[EXERCISE BRIEF] Give the number of lines in the records that include the word "into", and nothing besides.

[Recorded data]

□ □ □ □ □

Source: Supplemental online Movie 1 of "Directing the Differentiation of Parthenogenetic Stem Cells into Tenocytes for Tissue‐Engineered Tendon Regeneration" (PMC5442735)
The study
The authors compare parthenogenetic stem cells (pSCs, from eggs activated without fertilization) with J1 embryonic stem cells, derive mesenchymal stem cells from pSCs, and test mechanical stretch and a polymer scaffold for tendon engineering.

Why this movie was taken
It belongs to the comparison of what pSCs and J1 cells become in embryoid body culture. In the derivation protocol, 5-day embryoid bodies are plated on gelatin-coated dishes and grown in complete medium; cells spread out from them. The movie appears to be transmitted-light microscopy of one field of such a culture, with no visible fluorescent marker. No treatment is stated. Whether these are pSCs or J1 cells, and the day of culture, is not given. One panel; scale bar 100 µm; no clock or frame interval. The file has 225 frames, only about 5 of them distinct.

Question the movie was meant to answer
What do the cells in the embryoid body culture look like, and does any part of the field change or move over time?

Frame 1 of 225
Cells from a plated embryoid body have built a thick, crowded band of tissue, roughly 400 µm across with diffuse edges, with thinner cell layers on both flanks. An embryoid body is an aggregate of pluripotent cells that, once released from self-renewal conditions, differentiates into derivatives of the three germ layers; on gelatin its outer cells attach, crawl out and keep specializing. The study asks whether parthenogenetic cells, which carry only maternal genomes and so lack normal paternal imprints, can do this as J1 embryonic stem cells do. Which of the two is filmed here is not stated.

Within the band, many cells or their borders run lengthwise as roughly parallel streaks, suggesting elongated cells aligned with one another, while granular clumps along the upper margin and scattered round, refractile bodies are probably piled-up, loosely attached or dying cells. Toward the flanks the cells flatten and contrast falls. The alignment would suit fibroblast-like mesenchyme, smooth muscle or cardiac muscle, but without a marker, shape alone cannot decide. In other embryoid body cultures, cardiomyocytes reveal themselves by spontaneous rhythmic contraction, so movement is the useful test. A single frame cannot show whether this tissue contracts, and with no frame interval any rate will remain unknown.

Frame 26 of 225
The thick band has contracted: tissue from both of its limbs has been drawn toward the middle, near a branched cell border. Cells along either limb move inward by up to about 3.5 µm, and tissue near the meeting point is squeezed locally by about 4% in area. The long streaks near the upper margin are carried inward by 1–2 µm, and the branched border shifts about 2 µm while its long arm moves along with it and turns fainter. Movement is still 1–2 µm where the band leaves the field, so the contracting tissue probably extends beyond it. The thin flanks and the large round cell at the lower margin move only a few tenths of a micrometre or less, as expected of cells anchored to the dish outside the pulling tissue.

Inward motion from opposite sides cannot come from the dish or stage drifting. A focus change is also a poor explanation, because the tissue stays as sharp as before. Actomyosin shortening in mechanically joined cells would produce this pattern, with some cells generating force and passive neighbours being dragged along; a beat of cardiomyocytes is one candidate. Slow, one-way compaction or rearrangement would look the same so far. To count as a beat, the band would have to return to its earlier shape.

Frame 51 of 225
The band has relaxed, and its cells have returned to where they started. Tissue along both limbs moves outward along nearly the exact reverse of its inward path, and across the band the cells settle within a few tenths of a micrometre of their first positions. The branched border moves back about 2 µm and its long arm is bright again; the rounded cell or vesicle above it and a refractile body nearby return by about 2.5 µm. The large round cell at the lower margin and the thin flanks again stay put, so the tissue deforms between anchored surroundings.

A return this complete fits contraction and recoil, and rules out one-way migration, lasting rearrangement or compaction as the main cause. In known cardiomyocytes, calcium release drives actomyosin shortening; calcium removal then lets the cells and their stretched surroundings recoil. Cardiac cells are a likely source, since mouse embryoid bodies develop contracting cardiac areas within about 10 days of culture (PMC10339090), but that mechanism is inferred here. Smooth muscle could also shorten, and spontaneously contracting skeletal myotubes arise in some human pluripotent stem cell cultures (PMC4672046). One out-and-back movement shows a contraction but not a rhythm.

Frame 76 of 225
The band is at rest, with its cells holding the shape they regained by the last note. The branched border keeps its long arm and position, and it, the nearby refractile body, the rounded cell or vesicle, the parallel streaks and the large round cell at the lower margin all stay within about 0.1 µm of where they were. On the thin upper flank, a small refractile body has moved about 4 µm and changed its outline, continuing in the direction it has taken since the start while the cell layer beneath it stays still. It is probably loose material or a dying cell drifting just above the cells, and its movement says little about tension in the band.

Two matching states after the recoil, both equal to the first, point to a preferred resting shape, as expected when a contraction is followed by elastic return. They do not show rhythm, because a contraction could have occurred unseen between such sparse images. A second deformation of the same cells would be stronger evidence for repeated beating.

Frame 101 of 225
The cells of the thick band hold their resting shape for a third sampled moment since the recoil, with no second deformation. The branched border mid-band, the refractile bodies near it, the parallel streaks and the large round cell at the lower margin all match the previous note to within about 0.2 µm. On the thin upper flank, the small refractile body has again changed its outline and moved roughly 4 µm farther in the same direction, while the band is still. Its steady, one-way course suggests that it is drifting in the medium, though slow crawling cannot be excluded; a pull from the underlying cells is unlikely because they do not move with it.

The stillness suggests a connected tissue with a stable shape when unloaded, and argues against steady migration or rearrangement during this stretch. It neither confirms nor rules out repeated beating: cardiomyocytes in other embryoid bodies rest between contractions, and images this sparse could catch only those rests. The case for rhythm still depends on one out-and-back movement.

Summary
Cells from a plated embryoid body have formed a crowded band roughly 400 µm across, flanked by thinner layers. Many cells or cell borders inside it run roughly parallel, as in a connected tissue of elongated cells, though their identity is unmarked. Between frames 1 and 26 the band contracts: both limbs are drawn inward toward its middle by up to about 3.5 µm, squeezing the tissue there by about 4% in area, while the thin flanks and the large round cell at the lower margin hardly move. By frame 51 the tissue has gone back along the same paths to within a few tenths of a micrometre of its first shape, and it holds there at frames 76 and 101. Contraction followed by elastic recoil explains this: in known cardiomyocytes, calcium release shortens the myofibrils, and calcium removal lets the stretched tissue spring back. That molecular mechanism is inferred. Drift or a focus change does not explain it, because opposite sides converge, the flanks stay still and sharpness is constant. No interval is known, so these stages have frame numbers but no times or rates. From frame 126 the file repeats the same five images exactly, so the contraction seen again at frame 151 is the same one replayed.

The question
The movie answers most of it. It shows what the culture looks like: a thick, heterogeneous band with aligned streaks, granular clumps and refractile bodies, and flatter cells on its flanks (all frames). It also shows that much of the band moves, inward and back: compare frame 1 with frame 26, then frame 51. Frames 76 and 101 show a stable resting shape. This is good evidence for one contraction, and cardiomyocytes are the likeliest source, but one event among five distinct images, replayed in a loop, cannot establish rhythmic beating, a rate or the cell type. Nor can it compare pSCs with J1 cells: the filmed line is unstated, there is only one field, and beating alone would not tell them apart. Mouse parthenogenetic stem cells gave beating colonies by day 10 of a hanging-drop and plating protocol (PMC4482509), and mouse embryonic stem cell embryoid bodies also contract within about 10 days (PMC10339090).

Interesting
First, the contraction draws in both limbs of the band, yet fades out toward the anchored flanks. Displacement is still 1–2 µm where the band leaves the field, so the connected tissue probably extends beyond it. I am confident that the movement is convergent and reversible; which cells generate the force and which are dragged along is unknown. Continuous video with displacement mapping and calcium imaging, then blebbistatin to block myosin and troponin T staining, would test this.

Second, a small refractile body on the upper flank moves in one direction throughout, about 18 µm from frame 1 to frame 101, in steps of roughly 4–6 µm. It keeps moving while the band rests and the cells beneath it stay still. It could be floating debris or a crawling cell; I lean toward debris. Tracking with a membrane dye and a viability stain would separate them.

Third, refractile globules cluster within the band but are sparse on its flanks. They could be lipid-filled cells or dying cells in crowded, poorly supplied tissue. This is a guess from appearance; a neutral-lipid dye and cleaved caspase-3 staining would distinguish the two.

□ □ □ □ □

[WRITTEN SOLUTION] 2